Sports venue in Medellín, Colombia

Atanasio Girardot Sports Complex (officially Unidad Deportiva Atanasio Girardot) is a sports complex located in Medellín, Colombia. The complex includes Estadio Atanasio Girardot, Medellín Sports Coliseum, Luis Alberto Villegas Stadium, and Alfonso Galvis Duque Stadium.

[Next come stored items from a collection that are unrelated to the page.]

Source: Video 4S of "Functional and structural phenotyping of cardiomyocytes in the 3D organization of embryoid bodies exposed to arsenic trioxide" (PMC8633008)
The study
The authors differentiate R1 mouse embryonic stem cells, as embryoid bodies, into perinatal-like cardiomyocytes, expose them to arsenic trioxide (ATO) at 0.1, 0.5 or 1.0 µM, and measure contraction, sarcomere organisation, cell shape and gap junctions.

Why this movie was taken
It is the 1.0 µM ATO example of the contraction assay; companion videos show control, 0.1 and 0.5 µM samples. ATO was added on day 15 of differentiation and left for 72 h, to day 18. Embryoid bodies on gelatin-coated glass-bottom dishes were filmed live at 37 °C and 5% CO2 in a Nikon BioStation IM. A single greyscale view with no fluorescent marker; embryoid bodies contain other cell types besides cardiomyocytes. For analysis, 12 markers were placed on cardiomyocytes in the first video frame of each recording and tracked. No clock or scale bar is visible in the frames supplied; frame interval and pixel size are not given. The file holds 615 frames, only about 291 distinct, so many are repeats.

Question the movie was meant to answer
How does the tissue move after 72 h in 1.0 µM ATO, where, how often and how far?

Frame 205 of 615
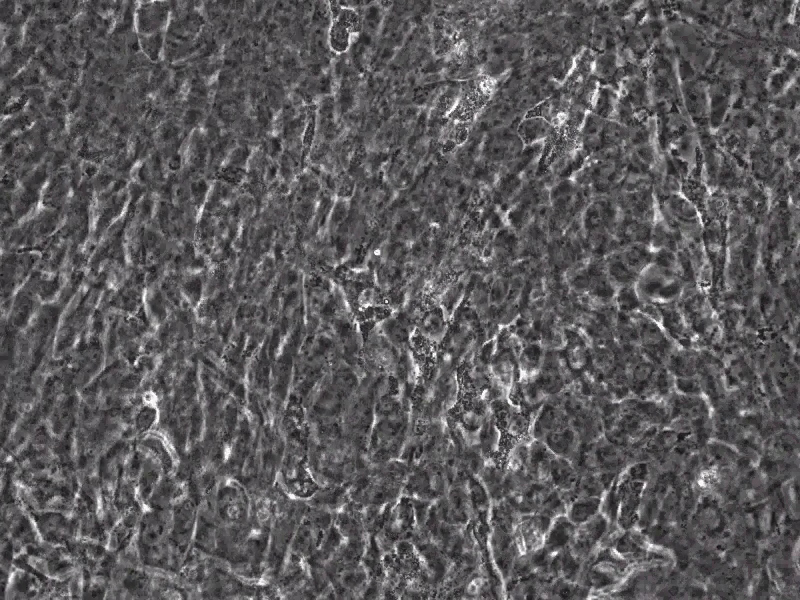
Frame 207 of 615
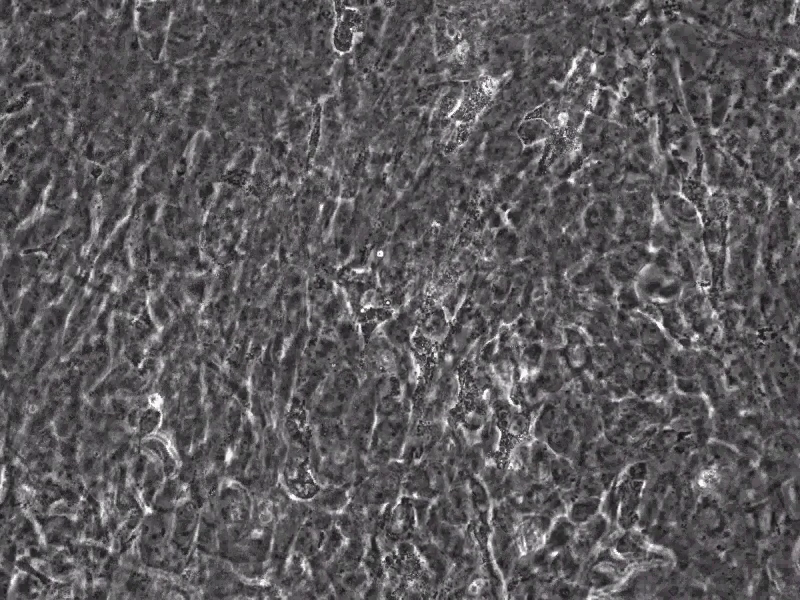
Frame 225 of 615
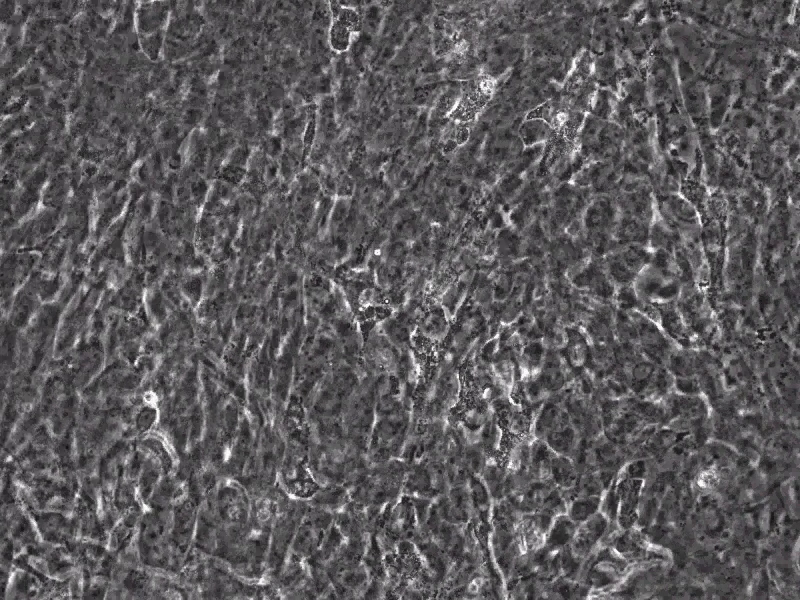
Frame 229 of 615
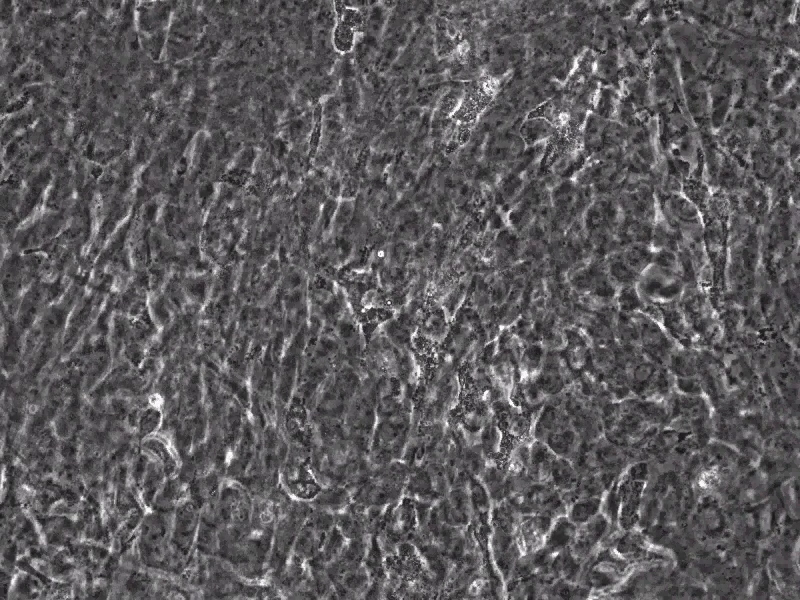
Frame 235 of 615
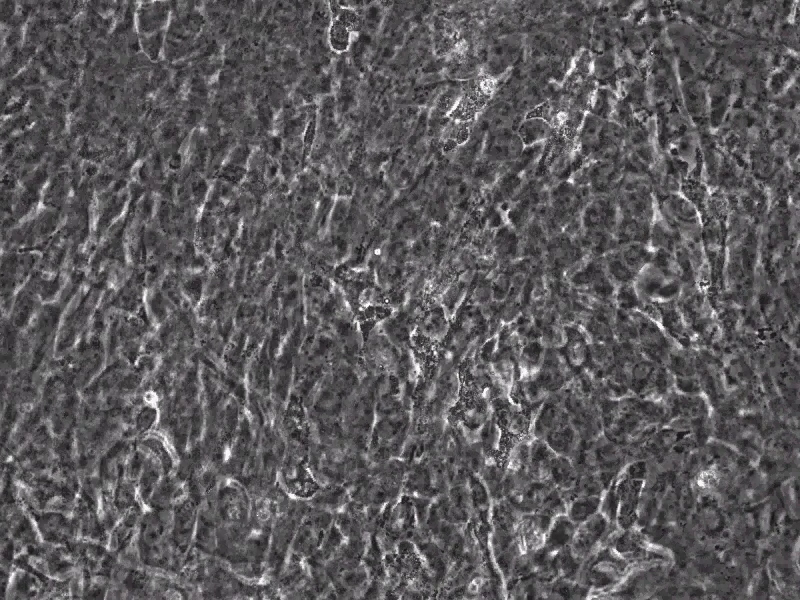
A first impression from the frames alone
The apparent two rhythms may be one travelling wave seen stroboscopically; sorting images by beat phase could decide. Frames: for similar displacement of the body, the upper middle moves about half as far at 593 but much farther at 615, and slightly farther than the body at 239, 243 and 261. A single fixed map cannot give these ratios. The elongated cells' strongest rhythm is one beat per about 2.2 distinct images, so successive images catch shifting phases of the beat. Inference: one wave with a constant delay would produce two motion patterns a fraction of a cycle apart, whereas independent pacemakers would let the delay wander. The shifting sampling could allow an average beat to be rebuilt.

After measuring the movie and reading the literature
Two neighbouring heart-cell patches beat independently
In the one movie at the highest arsenic dose, two adjoining patches of beating heart cells keep slightly different rhythms and slip past each other by about three to five beats in some 130, so the motion is not one wave crossing the sheet.

What cannot be tested comes first: no electrical signal was recorded and there is one movie per dose, so the mechanism and any role of arsenic remain open.

The first reader noticed that two parts of the sheet do not keep a fixed ratio of movement, and suggested one wave seen stroboscopically. The observation is partly right. At 593 the upper middle moves about half as far as the refractile body (2.0 against 3.6 pixels); at 615 as far or farther (3.7-5.2 against 3.6). Frames 243 and 261 are essentially rest images and 239 depends on the point chosen. Sampling is about 2.25-2.4 images per beat.

The movement resolves into two territories: B, the left edge with the refractile body, and A, the upper middle and right. I ran the reader's own test. Ordering images by A's phase rebuilds A's beat (83% of variance) but leaves B a filled cloud (3.6%, null 4.1%), and the reverse ordering does likewise. A passes through 130.3 cycles while B passes through 124.9. Single regions without unmixing give a smaller slip, 3.2 cycles, with a poorer left-side fit, so the count is about three to five. Both patches share every image, so timing errors and repeats cannot create slip. All six simulated locks were recovered with nearly no slip. So were real ones: two regions inside A slip 0.03 cycle, and control and 0.1 µM regions 0.04 and 0.03. Far-right and lower-left tissue are unrelated (p=1.00).

Some results pull the other way. Upper middle and lower left are related when not unmixed, consistent with mechanical tugging, and phase differences gather near a quarter cycle, though locking is no higher than chance.

A single source with periodically dropped beats was simulated: moderate delays fail, and only a delay sweeping nearly the whole cycle fits. Two separate pacemakers, tethered near their border, is therefore the best explanation. Aliasing leaves open which is faster.

In the other movies, 1 of 3 (0.5 µM) has a left area that appears to contract on its own, less securely; 2 of 3 (control, 0.1 µM) keep one rhythm.

The paper pools twelve markers into one rate per dose, and I found no regional rhythm in its text, Figure 1 or legends. The group's 2015 study described 'one or few small beating foci' at 1.0 µM under longer exposure, and independent rhythms of unconnected cardiomyocytes are established. This is a new case of a known kind. Its practical point, an inference only, is that pooled markers can mix two rhythms and passive tugging.

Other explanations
1. One travelling wave with constant delay: about 2%. Both of its own refutation tests are met: no relation after sorting, drifting delay. The near-empty interior of the A-B plot looks like a loop but is what brief on/off beats give: 4 points vs 6.9 expected if independent, range 3-11.

2. One source with growing delay and a dropped beat about once in 24: about 7%. Simulated: delays spanning 0.1-0.5 or 0.1-0.7 of a cycle leave A predicting 17-37% of B, locking 0.43-0.70 and phase bins down to 0-5; the data show 3.6%, 0.17 and a least-filled bin of 18. Only a delay sweeping almost the whole cycle (0.05-0.95) reproduces the data (2 of 2 runs), which is physiologically strained (inference) but not excluded.

3. Separate pacemakers with weak coupling and intermittent locking: about 15%, a variant of the main explanation. Steps in the slip and the excess near 0.25 suggest it, but locking 0.17 is exceeded by 33% of shifted nulls.

4. Stroboscopic, duplicate-frame or drift artefact: under 3%. Timing is common; the same method finds no slip inside A or in two other movies.

5. Passive tether of the upper middle by the left edge: real but secondary (1.1-2.1 px per B beat); far-right tissue shows almost none.

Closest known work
Nearest opened: PMC4597215 (matching passages). Same group, ATO throughout 15 days; at 1.0 µM 'one or few small beating foci' instead of whole-mass contraction. Same: separate foci at the top dose. Differs: exposure schedule; no separate rhythms or phase measured in passages read. What is left as new: the measured phase slip between two adjoining patches in one 1.0 µM movie.

PMC3123623 (opened at matching passages): unconnected cardiomyocytes beat with independent rhythms, synchronise through a fibroblast and can lose synchrony for under 30 beats. Same: neighbouring independent rhythms. Differs: single-cell chip networks, no arsenic.

PMC8178324 (opened; only a methods/reference passage matched): synchrony of cardiomyocyte clusters; abstract used.

PMC9965385 (opened, no match for asynchrony words): sodium arsenite in mouse embryoid bodies.

PMC13405318 (not opened): synchrony measurement among beating clusters.

The searches found no paper measuring this slip in ATO-treated embryoid bodies; they were not exhaustive.

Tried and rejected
- Reading the A-B plot as a clean loop: a shuffle test shows the empty interior is expected from brief on/off beats.
- Quadrant counts alone: a quarter-cycle lock could mimic them, so slip and phase sorting were needed.
- Direction of travel from image order: A to B 21, B to A 20; undersampled, not used as proof.
- Raw left versus upper middle: tugging gives apparent prediction (R2 0.57; 0.47), so distant regions were used.
- Event-phase histograms of a check: undersampling piles events at phase 0; not used for the main movie.
- An exact slip count: 5.4 for unmixed territories, 3.2 for single regions; only about 3-5 is claimed.
- Absolute rate in Hz: frame rate unknown.

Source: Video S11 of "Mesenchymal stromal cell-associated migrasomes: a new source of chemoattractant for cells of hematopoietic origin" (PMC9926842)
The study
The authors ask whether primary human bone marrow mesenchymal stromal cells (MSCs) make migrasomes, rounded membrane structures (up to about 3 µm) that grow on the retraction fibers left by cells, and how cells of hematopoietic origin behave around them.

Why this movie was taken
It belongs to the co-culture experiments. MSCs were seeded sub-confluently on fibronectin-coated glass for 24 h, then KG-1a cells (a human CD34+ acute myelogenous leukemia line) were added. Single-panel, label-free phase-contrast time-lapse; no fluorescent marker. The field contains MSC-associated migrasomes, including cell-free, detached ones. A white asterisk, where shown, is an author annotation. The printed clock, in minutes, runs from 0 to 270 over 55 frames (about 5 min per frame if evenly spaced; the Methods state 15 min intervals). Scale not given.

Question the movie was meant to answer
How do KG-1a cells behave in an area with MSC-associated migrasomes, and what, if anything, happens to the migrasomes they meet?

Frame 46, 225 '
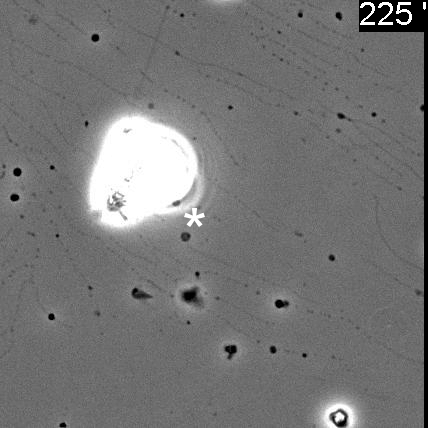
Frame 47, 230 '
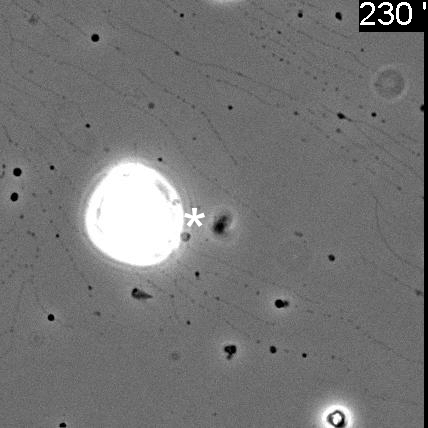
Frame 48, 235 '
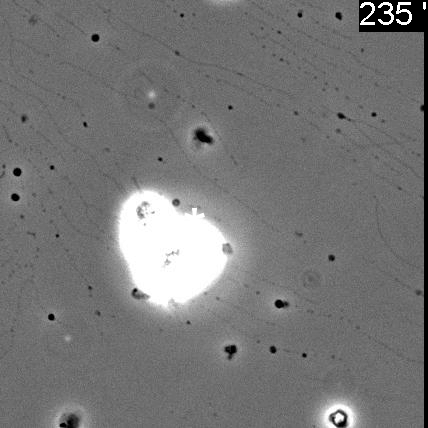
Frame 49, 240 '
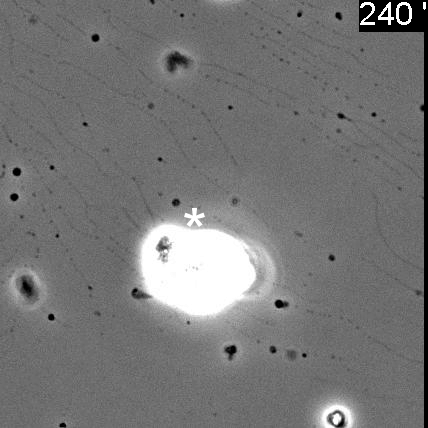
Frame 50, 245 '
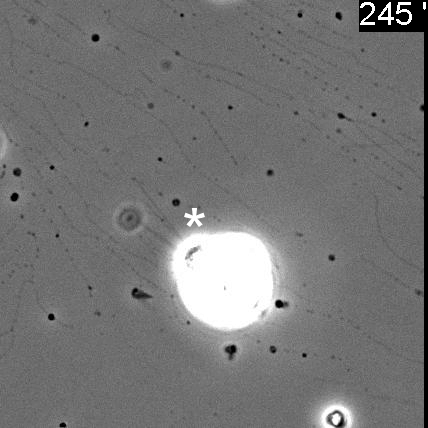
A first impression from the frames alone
The vanished marked body may have been carried on the cell's front and released instead of eaten. Seen: at 230 min the second body is a grey, slightly angular disc at the cell's edge. At 235 a disc of similar size and tone sits at the advanced front. At 240 it is gone from there and a free, pale ring of similar size appears just outside the cell. A small body lies farther out at 245 and is blurred at 250, as if leaving the focal plane. Inference: these could be one object, picked up, carried about half a cell width and shed. This sequence competes directly with internalization. The ring could also be an unrelated floater and the front structure a ruffle.

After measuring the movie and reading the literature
Marked body perhaps carried; release not shown
In one event in one film, a marked particle may have stuck to the front of a crawling leukemia cell for a single frame, but the film does not show whether it was then swallowed or dropped, and the loose particle seen nearby afterwards does not match it.

Two tests the claim needs cannot support it. Entry into the cell cannot be seen, because 85-93% of its outline is saturated [27]. The proposed release was tested and failed: the ring of frame 49 is 6.6 px wide with about a third of the marked body's integrated darkness, and the bodies of frames 50 and 51 match neither it nor each other [9, 27, 36]. The ring's closeness is suggestive, but it was noticed afterwards, and floaters are common [19].

What is seen is one event in one cell. A marked body about 9 px wide stays put until the cell touches it at frame 47. Its site is then covered, and is bare glass when uncovered [9, 36]. At frame 48 a rimmed grey disc sits on the front, 44 px farther on, where no static body lies [3, 27]. A floater is unlikely to land there by chance (0.02-0.04 per frame [19]).

That the disc is the marked body is inference, at about even odds. Its 9.8 px diameter matches the body on open glass. But the halo shrinks bodies: measured the same way, the marked body is 6.1 px at frame 47, and deeper than the disc [36]. My rim search found 1 unassigned migrasome-sized spot in 14 frames, yet missed at least three contacts visible by eye [27]. A ruffle remains a serious rival.

Passing over bodies mostly leaves them alone. Of 11 swept bodies with a readable end state, 8 stayed and 3 left; 0 of 33 unswept left (p = 0.012, post hoc; 0.058 without any one of the three) [19, 36]. One of the three probably was dragged: a body of identical size appears about 18 px along the wake [19, 36]. The upper marked body, touched at the edge, stayed [9, 36]. So an empty site alone does not prove uptake, but this rests on one dragged body.

In other films, 0 of 3 co-cultures showed front carriage followed by release. In S9 one loose body kept 6-38 px from a KG-1a rear over frames 11-15, following its reversal [33]. In S10 the wake body is too large to be the tagged one [27]. In S12 the marked bodies that could be followed were still there after hematopoietic cells passed [37]. S8, without KG-1a, shows bodies turning into grey discs by themselves [39], so that look is not specific to contact.

The paper concludes absorption [17, 18]; Fig. 5 H and K do not show this event [38], and Fig. S7 could not be displayed [21]. The nearest opened paper, a review, already says detached migrasomes may attach to other cells and be transported [32]. What remains is a small caution about one event, compatible with later uptake.

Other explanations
1. Taken up at once or after brief carriage (authors' conclusion). For: site emptied, no matching free body seen later. Against: no frame shows entry; interior saturated [27]. Eventual uptake about 0.5 (judgement), compatible with carriage.
2. The disc is a ruffle or cell-surface bulge. For: ruffles occur at this front, e.g. frame 49 [2]; the disc is less deep than the marked body and larger than it in the halo [36]. Against: compact, with a rim [3]. About 0.35.
3. The disc is a floater. For: floaters are common [19]. Against: 0.02-0.04 expected on the leading rim per frame. About 0.1.
4. The frame 49 ring is the shed body. For: 47 px away, and a chance floater within 50 px is unlikely (0.01; 0.04 within 75 px; roughly double at the later rate) [19]. Against: too small, too faint, no continuous path [9, 27, 36]. About 0.05.
5. Burst, or wiped off and drifted away between frames. Not excluded, about 0.2. 
6. Spontaneous detachment. The paper reports it in S8 (Fig. 5C) [16]; here 0 of 33 unswept bodies left [19] and the loss coincides with contact, so unlikely alone.

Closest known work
PMC9926842 (source; opened, passages read): same cells and movie; concludes absorption; carriage not mentioned in the passages read.
PMC12916279 (review; opened, passages read): nearest statement. Detached migrasomes can be phagocytosed or endocytosed 'or attach to the surface of other cells' and be transported [32]. Left as new here: at most one possible single-frame example on a KG-1a front, plus one small body probably dragged.
PMC9023195 (review; opened, passages read): migrasomes are engulfed or rupture; mechanisms of recipient interaction unclear [34].
PMC10165304 (review; opened, passages read): repeats the source's uptake claim [31].
Searches [23-26, 28-30] returned no closer title; papers seen only there were not opened. Exosome surfing on filopodia is recalled, not found.

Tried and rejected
Frames 49-51 bodies as the marked body: rejected on diameter, darkness and path [9, 27, 36].
Wake body (209,288) as the marked body: rejected on size; matches the small body from (197,274) [36].
Size match of marked body and disc inside the halo: tested on request; came out against (6.1 vs 9.8 px) [36].
S10: a body in the KG-1a wake, frames 20-22, after the tagged body vanished: 16-17.7 px against 11.0-11.5 px, so not the same body [27].
S9: the large body at (57,500) looked dragged; it was covered and reappeared within about 4 px [33].
S12: followed-up contacts at higher magnification; no front carriage seen [37].
First floater detector counted slow static bodies; replaced [8, 19].

== Atanasio Girardot Stadium ==
Estadio Atanasio Girardot (Atanasio Girardot Stadium), commonly referred to as El Atanasio, is currently used mostly for football matches by two teams, Atlético Nacional and Independiente Medellín, two of the most successful and popular football clubs from Colombia. Its current capacity is 44,826 which ranks as the third largest in the country behind Estadio Deportivo Cali and Estadio Metropolitano Roberto Meléndez. The stadium was named after Atanasio Girardot, a Colombian revolutionary leader who fought alongside Simón Bolívar.
== Medellín Sports Coliseum==

Medellin Sports Coliseum is a complex of five sports arenas: the Guillermo Gaviria Correa Coliseum for Martial Arts, the Jorge Valderrama Coliseum for Handball, the Jorge Hugo Giraldo Coliseum for Gymnastics, the Iván de Beodut Coliseum for Basketball, and the Yesid Santos Coliseum for Volleyball. The five gymnasiums were designed by Giancarlo Mazzanti and Plan B Architects. Three coliseums were renovated and two new coliseums were constructed in 18 months and with CO$50 million in preparation for the 2010 South American Games. The coliseum was built with wavy, sloped green roofs, and has an area of 493,000 square feet.

== Transport ==
The complex has its own station on line B of the Medellín Metro, which is named Estadio.